After all, these investment institutions take compliance with these rules for granted, and they have no loss to support such monitoring. (If consumer demand is as strong as some financial institutions suggest, they can still make a lot of profits even at the lows of a bear market.)
This is not good news for millions who hope the Bitcoin protocol becomes a financial tool or for those who wish to transfer funds safely under oppressive regimes.
It is also not good news for a new generation of developers committed to building Bitcoin-based tokens, such as the Taproot Wizards project, which builds similar non-fungible tokens (NFTs) based on the Ordinals protocol, or the new BRC-20 tokens. KYC conducted at the exchange level hinders the global mainstream impact of these innovative projects, especially if initiatives like the Financial Action Task Force's cryptocurrency "travel rule" find indirect ways to enforce reporting for self-custodied wallets.

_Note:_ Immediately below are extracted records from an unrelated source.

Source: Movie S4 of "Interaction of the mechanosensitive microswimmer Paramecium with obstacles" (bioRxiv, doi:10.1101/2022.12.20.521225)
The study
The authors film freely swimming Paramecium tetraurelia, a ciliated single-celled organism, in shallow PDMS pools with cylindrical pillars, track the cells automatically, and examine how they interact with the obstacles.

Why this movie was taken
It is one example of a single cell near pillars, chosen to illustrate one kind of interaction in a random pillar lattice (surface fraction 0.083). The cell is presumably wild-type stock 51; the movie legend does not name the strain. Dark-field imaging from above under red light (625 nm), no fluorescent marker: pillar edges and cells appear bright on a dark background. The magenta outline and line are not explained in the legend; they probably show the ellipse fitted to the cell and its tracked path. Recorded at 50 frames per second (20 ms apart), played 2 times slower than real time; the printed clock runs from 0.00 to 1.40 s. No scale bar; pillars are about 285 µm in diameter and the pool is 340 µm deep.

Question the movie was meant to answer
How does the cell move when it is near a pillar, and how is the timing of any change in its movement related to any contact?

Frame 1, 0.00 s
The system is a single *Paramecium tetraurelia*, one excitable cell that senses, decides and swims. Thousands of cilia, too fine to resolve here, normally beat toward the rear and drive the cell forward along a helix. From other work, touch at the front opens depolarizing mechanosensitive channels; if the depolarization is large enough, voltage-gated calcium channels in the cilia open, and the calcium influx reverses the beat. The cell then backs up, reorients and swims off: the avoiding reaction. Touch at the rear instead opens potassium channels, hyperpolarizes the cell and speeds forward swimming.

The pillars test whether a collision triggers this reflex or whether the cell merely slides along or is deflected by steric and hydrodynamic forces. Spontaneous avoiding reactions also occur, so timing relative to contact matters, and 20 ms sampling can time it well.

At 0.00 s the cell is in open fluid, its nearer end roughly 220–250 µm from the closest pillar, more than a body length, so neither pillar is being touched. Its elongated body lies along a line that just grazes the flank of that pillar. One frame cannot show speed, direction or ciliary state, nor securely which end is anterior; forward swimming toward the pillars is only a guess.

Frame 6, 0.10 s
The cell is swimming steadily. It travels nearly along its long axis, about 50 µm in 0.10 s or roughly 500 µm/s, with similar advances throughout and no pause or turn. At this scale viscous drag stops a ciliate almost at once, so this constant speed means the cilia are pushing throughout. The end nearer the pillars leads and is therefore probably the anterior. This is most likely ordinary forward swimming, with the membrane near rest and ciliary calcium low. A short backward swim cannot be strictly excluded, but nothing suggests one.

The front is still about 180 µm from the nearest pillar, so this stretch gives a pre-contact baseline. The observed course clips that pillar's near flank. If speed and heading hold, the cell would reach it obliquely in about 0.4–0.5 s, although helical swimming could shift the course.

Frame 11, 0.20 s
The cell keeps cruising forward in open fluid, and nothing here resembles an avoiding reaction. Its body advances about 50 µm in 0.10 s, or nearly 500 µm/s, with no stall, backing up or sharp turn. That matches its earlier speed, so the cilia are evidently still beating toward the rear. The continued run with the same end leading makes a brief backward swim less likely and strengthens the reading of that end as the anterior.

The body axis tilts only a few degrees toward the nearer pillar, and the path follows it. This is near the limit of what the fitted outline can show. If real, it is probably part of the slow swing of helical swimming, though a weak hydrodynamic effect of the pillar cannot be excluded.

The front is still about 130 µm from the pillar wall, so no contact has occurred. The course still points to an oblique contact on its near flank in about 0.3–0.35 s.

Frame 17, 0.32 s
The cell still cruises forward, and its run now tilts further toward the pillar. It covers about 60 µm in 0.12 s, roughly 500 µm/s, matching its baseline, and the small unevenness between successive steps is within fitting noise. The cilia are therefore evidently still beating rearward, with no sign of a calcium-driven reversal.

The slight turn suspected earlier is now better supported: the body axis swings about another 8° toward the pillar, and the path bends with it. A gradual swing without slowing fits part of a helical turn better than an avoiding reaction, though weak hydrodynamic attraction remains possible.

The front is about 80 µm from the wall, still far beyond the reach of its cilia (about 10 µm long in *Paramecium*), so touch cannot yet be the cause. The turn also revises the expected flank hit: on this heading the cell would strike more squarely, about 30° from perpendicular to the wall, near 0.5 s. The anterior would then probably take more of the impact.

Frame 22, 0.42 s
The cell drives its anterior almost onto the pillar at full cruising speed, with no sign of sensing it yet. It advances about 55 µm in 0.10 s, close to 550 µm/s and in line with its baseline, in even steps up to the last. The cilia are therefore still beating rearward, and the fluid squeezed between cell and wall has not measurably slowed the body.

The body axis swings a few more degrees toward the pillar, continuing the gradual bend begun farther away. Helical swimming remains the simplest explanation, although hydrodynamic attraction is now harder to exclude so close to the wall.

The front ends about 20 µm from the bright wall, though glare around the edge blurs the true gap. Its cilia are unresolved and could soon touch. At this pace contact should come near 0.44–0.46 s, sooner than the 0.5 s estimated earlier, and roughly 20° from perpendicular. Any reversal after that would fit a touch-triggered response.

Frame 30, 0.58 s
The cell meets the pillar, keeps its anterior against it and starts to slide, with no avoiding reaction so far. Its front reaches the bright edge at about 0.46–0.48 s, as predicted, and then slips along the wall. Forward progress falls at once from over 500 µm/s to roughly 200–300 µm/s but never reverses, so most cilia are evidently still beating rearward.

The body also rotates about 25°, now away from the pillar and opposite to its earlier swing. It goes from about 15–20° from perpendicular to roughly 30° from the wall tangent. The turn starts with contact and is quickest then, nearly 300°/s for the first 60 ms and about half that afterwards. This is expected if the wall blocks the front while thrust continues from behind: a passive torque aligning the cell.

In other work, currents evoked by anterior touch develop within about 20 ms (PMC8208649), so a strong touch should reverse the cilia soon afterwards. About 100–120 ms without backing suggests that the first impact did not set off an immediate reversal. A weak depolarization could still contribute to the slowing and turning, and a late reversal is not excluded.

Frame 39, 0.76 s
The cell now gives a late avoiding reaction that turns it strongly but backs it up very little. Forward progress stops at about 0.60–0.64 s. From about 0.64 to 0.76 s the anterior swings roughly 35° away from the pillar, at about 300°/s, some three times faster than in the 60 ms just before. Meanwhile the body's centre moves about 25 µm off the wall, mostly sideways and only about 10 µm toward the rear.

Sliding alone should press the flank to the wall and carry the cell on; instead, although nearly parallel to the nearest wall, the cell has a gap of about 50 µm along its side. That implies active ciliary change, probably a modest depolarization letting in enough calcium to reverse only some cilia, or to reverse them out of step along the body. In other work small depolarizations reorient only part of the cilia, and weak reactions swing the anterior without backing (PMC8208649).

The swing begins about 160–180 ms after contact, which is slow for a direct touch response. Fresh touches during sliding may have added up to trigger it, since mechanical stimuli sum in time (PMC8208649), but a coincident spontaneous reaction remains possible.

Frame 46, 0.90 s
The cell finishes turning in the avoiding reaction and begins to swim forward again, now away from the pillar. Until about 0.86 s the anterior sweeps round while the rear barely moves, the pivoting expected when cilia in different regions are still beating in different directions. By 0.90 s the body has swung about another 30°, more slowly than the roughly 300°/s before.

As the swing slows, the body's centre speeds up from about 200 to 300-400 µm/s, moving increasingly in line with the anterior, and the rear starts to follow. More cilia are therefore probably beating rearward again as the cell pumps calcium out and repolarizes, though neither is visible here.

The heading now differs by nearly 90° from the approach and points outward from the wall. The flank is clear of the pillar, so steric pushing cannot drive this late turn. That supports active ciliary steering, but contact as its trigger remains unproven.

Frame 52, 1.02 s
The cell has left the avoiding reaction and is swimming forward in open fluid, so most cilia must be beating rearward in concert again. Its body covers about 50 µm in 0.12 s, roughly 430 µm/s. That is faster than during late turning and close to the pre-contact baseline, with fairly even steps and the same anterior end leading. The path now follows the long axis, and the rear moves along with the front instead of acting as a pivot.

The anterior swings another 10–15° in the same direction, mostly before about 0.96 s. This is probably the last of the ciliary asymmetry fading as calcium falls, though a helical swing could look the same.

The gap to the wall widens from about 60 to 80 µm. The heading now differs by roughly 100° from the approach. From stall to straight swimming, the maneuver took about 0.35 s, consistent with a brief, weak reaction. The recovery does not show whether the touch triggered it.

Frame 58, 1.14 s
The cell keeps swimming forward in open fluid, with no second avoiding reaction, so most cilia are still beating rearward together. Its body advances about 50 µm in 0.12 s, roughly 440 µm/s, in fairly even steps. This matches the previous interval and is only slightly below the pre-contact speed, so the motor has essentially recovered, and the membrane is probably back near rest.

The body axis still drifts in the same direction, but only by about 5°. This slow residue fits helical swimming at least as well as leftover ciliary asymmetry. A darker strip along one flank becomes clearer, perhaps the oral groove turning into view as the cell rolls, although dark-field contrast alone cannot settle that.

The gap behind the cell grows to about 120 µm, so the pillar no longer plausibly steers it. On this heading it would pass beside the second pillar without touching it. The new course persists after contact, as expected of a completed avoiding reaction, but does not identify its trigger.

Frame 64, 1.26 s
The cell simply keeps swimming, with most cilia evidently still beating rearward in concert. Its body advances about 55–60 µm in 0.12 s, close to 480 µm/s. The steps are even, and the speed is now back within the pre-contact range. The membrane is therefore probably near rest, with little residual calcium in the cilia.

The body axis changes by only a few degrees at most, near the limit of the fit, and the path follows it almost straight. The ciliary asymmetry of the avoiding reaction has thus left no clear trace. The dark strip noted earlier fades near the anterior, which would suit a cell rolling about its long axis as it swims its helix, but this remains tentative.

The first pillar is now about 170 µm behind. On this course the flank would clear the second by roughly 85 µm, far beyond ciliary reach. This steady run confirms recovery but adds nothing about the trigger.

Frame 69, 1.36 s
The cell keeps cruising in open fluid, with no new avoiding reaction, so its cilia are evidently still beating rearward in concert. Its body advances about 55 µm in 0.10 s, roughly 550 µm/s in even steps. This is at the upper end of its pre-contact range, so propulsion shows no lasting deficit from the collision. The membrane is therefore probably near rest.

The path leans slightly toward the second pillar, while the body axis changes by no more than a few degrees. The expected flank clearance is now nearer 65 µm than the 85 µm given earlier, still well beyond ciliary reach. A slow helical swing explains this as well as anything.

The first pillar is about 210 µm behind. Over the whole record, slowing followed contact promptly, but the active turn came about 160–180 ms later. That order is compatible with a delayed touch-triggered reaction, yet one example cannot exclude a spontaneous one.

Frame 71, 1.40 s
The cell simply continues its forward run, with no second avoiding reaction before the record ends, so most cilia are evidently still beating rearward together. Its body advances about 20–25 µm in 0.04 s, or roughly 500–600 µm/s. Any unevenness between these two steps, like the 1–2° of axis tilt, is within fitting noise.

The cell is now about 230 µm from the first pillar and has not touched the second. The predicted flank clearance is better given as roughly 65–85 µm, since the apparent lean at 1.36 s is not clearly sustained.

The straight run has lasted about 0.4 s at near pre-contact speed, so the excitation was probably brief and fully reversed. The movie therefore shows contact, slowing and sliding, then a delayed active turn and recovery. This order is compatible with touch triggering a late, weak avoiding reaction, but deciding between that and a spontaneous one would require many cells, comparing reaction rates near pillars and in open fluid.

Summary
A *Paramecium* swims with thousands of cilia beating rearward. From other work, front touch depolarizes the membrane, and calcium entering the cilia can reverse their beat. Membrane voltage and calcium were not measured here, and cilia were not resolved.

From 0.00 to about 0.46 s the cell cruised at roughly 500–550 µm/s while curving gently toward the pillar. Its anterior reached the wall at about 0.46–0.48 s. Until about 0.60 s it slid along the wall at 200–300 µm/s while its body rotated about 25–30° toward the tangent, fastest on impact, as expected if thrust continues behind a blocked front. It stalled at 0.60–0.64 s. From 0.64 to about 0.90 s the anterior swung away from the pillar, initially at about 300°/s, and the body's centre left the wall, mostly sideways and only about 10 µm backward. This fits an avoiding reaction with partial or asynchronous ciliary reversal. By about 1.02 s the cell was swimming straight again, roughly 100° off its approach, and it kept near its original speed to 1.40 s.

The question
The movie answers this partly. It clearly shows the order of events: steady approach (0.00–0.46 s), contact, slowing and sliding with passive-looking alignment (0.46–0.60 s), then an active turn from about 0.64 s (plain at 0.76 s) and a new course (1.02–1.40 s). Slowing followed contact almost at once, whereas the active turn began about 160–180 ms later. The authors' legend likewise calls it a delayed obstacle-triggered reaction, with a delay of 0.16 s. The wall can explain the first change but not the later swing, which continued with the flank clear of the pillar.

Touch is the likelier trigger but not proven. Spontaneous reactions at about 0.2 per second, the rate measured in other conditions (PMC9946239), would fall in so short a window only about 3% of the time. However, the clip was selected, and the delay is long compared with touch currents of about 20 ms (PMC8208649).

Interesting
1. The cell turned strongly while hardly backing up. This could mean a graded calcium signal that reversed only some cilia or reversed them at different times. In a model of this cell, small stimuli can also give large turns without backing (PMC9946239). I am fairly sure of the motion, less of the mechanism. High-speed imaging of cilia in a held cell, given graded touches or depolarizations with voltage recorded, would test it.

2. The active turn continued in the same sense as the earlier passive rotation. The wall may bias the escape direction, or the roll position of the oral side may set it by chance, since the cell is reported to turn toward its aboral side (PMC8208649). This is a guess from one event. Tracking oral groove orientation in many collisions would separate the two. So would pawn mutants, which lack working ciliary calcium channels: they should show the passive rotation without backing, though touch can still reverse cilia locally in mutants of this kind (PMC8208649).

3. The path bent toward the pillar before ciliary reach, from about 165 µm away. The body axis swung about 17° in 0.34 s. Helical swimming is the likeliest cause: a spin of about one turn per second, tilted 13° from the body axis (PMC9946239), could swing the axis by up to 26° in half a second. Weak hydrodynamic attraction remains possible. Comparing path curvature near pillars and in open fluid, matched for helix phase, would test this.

Let's take a deep breath. In the words of those who see Bitcoin as the "honey badger of money," ultimately, "Bitcoin doesn't care." Regardless of what actions Washington or Wall Street take regarding its investment and token trading, the network will continue to run, block after block being mined.
The Bitcoin protocol is unstoppable. In fact, if the ETF is approved and mainstream investment flows into Bitcoin, this will drive up prices and attract more hash power into the mining network, making the cost security concept behind the Bitcoin protocol—its essence of "unstoppability"—even stronger.
Faced with this open-source, unstoppable, and uncensorable protocol, innovators will continue to do what they have always done: innovate. Therefore, there will inevitably be solutions to all of this. New methods will emerge that will engage in all other Bitcoin application scenarios without being constrained by Washington and Wall Street regulations.